Subject: Warning - Charles Givens

Last-Revised: 20 Jan 2003
Contributed-By: Jeff Mincy (mincy at, Chris Hynes, Chris Lott (contact me)

Charles J. Givens was a self-styled financial planner, investment educator, and investment guru who once appeared in info-mercials on late-night television to tell the world about the fortunes he had made and lost, free seminars run by his associates, and the Charles J. Givens Organization. He died in 1998, but one of his organizations, International Administrative Services Inc. (IAS), lives on.

Givens' organization offers investment education and advice through seminars and publications. He wrote several best-selling books:

  • Wealth Without Risk (1988)
  • Financial Self-Defense (1990)
  • More Wealth Without Risk (1991)

As of this writing, a trial membership in his organization is offered for about $50. The organization publishes a monthly newsletter.

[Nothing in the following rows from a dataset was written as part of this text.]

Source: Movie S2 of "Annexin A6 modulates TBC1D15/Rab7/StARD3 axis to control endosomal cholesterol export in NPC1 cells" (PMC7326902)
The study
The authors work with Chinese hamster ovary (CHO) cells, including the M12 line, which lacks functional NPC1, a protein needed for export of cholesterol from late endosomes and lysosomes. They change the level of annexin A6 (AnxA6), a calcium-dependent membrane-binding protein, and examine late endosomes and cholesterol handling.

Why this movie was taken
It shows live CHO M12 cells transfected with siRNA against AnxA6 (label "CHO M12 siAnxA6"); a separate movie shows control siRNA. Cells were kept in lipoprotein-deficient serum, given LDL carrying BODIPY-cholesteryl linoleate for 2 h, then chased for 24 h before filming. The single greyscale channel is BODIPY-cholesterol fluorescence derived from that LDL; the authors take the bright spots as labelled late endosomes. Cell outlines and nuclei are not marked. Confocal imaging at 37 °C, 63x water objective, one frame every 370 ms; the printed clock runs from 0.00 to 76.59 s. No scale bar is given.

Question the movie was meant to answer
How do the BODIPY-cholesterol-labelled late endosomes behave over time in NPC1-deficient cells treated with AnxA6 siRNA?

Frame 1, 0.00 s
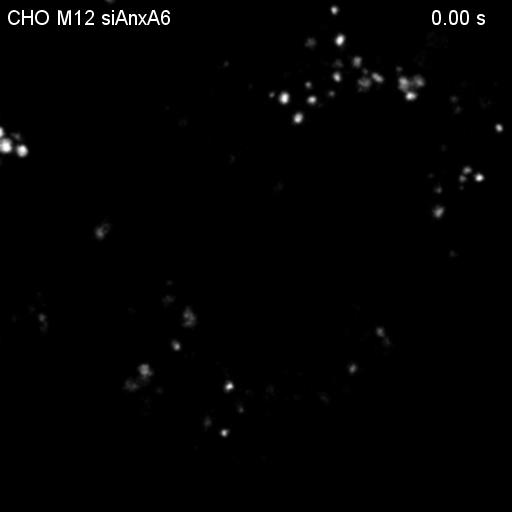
These CHO M12 cells have taken up LDL and delivered it to late endosomes and lysosomes, where acid lipase normally frees cholesterol from its esters. NPC2 then passes it to NPC1 in the limiting membrane for export to the ER and plasma membrane. Without functional NPC1 that exit is blocked, and in other NPC1-deficient cells the loaded late endosomes become sluggish and gather near the nucleus. Rab7 and its effectors link these organelles to dynein and kinesin on microtubules, and also to the ER. AnxA6 binds cholesterol-rich late endosomal membranes and, in other work, is tied to cholesterol retention there. The experiment therefore asks how the organelles behave when AnxA6 is depleted.

After the 24 h chase, BODIPY-cholesterol is still concentrated in discrete puncta, with little signal visible between them, as expected if much of it remains in late endosomes. Some of it could sit in lipid droplets, which this single channel cannot exclude. Many late endosomes stand apart, while others touch in small clusters; several lie in an arc beside a large unlabelled area, possibly a nucleus. Unequal brightness probably reflects differences in cargo and focal depth. One frame cannot show whether these organelles are moving or tethered.

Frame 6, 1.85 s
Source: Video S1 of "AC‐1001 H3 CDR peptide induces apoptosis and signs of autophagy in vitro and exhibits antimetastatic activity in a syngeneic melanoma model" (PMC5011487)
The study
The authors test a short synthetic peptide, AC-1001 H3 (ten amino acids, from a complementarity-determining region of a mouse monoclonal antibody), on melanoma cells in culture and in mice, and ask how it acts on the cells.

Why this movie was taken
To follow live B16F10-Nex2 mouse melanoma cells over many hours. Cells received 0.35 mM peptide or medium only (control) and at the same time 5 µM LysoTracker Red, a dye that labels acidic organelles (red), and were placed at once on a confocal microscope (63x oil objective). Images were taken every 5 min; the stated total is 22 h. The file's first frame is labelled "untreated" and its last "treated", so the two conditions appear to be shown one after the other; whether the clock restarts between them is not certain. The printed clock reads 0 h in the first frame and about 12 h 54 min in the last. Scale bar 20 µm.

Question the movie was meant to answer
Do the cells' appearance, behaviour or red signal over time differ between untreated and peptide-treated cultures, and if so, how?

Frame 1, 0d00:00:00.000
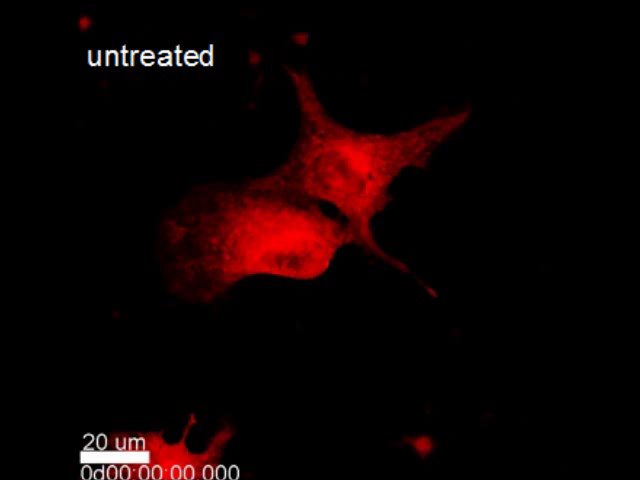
These are B16F10-Nex2 mouse melanoma cells, adherent and normally motile: actin pushes the leading edge outward, adhesions grip the substrate, and myosin pulls in the rear. Their lysosomes and late endosomes are kept acidic by the proton-pumping V-ATPase, and they degrade endocytosed and autophagic cargo. LysoTracker is a weak base that becomes protonated and trapped in such compartments, so its signal reports acidic volume and dye loading, not autophagy or death by themselves. The experiment asks whether the peptide changes this compartment, cell shape or behaviour; this untreated culture is the baseline.

At the start the cells are attached and well spread, with no rounding or blebbing. One cell anchors itself with several tapered arms. Its neighbour, touching it, is polarised: a broad, thin lamella spreads away from the contact while the nucleus sits toward the other end, a shape that suggests migration, though one frame cannot show it. A long, thin process runs out from where the two meet and could belong to either. A third cell extends short processes at the field edge.

LysoTracker fills the cytoplasm as a fine-grained haze, strongest around the dimmer nuclei, where the cell is thick and lysosomes typically cluster. Few distinct puncta stand out, probably because the dye was only just added, at a high dose that also stains non-acidic cytoplasm or membranes.

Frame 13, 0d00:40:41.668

Telephone advice is also offered to members. Their web site address is given below.

Givens is regularly lauded by his fans for teaching people how to

navigate the world of personal finance and investments. However, his critics point out that his advice is generally simplistic and sometimes contradictory. All examples (below) are taken from Wealth Without Risk, as cited in Reference (4).
Simplistic: number 210, don't buy bonds when interest rates are rising.
Contradictory: number 206, do not put your money in vacant land;
number 245, invest your IRA or Keogh money in vacant land.

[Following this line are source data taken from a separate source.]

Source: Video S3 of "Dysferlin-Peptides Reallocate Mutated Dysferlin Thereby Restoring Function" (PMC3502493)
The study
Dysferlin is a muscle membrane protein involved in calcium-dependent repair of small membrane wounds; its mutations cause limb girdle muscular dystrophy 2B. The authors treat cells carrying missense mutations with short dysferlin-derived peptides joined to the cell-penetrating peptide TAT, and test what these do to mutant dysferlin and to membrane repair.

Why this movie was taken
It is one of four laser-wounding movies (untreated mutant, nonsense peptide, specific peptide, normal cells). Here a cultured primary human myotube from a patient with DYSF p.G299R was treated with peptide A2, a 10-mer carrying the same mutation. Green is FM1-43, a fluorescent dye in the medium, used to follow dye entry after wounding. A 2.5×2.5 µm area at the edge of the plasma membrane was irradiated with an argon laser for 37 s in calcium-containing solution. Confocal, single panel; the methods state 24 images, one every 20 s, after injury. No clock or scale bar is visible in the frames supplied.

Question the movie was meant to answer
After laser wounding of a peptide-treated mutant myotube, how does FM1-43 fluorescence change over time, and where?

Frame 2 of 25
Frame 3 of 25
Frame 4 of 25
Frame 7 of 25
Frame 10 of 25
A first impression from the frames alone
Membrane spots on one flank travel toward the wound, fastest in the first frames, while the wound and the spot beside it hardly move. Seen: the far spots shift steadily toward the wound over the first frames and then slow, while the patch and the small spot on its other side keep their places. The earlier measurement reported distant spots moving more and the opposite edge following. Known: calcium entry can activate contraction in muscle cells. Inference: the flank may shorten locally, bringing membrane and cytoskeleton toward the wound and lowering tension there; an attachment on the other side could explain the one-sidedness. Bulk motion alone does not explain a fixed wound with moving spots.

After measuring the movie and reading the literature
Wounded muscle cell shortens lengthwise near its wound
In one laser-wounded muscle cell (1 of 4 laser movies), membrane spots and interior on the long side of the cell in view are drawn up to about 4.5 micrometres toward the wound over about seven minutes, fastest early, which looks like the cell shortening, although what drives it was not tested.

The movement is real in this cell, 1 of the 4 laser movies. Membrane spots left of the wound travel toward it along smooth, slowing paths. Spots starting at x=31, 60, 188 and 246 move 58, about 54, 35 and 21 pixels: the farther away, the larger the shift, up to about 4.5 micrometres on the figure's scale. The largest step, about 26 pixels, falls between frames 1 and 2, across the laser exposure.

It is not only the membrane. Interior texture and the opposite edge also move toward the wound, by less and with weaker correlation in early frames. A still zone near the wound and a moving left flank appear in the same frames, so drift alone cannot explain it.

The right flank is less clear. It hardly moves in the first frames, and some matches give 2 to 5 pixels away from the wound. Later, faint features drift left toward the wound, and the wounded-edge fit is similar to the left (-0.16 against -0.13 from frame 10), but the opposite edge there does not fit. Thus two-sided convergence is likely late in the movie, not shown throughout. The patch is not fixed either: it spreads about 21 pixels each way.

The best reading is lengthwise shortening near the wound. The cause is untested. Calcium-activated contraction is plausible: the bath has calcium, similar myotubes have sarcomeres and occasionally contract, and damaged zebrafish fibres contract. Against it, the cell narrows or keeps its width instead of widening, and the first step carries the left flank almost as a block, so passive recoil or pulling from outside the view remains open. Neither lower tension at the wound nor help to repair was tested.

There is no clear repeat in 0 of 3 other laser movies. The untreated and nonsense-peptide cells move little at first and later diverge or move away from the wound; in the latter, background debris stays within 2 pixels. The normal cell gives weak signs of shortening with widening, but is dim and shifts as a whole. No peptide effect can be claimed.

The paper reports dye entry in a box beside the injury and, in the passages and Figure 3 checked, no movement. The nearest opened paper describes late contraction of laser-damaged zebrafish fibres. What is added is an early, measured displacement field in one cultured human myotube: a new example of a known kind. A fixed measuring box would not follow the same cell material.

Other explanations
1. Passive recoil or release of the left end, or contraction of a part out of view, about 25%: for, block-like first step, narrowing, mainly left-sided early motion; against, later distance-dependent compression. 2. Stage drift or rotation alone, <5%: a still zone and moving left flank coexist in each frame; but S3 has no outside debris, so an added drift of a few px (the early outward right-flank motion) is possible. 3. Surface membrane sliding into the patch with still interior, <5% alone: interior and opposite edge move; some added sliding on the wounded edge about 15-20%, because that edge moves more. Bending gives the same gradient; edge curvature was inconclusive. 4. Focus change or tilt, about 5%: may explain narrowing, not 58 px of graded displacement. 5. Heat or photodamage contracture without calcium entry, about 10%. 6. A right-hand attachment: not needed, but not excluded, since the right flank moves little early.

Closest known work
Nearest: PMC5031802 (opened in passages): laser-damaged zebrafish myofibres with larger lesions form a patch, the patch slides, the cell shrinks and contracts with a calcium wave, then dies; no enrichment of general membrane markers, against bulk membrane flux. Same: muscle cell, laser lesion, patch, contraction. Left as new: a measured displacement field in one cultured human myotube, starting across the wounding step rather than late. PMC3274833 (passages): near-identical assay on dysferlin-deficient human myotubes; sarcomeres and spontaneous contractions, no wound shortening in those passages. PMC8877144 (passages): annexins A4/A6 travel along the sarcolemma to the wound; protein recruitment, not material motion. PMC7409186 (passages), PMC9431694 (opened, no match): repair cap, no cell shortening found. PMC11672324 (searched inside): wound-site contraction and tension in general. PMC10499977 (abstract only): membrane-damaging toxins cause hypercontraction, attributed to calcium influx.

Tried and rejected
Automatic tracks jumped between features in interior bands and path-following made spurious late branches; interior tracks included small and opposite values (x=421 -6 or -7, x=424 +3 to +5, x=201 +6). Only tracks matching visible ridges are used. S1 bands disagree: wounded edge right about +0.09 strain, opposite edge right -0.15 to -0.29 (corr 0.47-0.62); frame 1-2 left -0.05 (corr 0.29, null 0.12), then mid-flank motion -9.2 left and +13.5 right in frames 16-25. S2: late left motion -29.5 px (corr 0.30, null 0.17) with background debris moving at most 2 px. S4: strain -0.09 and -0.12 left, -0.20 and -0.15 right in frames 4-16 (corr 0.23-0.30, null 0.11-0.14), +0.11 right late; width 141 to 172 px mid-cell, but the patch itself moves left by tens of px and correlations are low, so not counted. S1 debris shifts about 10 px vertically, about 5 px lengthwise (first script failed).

Givens offers quite a bit of helpful advice but contrary to the titles of his books, his ideas can be extremely risky. For example, some of his suggestions about insurance, especially dropping uninsured motorist coverage from one's automobile insurance, may leave people underinsured and vulnerable in case of an accident unless they are very careful about reading their policies and asking hard questions. On the other hand, some people are arguably over-insured, which is why Givens makes these recommendations. These people could certainly benefit from reading their policies carefully and asking the insurance agent some hard questions, but wholesale advice to drop coverage is risky.

He also makes aggressive interpretations of tax law, interpretations which might get one in trouble with the IRS. Not that the IRS is perfect, but not all people may be comfortable with Givens' interpretations.

The Givens organization has lost several court cases. For example, in December 1993, the Attorney General of Florida issued a complaint against Charles J. Givens alleging that certain of his practices violated Florida's Deceptive and Unfair Trade Practices Act. Among the claims challenged by the Florida AG was that Givens misrepresented that his programs provided purchasers with successful and legal financial strategies that would enable them to make money. The case was resolved in 1995 when Givens agreed to pay $377,000 to cover refunds and the cost of the Florida investigation. Givens also agreed to stop making certain claims about the value of his teachings and to make full refunds to anyone who requests them within three days of receiving his materials. In 1996, the Givens organization lost a class-action case in California in which the Givens Organization was ordered to pay over $14 million to the members of the class.

Prospective followers of Givens must, absolutely must, read about successful lawsuits against Givens as well as his criminal convictions and other disclosures about him and his organization. See below for exact references.

In conclusion: his advice is simply not appropriate for everyone.


  1. Smart Money, August 1993.
  2. The Wall Street Journal, ``Pitching Dreams,'' 08/05/91, Page A1.
  3. The Wall Street Journal, ``Enterprise: Proliferating Get-Rich Shows Scrutinized,'' 04/19/90, Page B1.
  4. The Wall Street Journal, ``Double or Nothing,'' 02/15/90, Page A12.
  5. Superior Court of the State of California, County of San Diego, Case No. 667169: Cella Gutierrez, et al. vs. Charles J. Givens Organization Inc., et al., Trial date 04/12/96.
  6. The IAS Financial Education organization (successor to the Charles J. Givens Organization).
  7. KYC News, short for 'Know Your Customer', publishes investigative information on financial crime in its newsletters and web site. They make available a facts and findings document from the clerk of the U.S. Bankruptcy Court in Orlando, Florida about Givens and others, dated April 2003.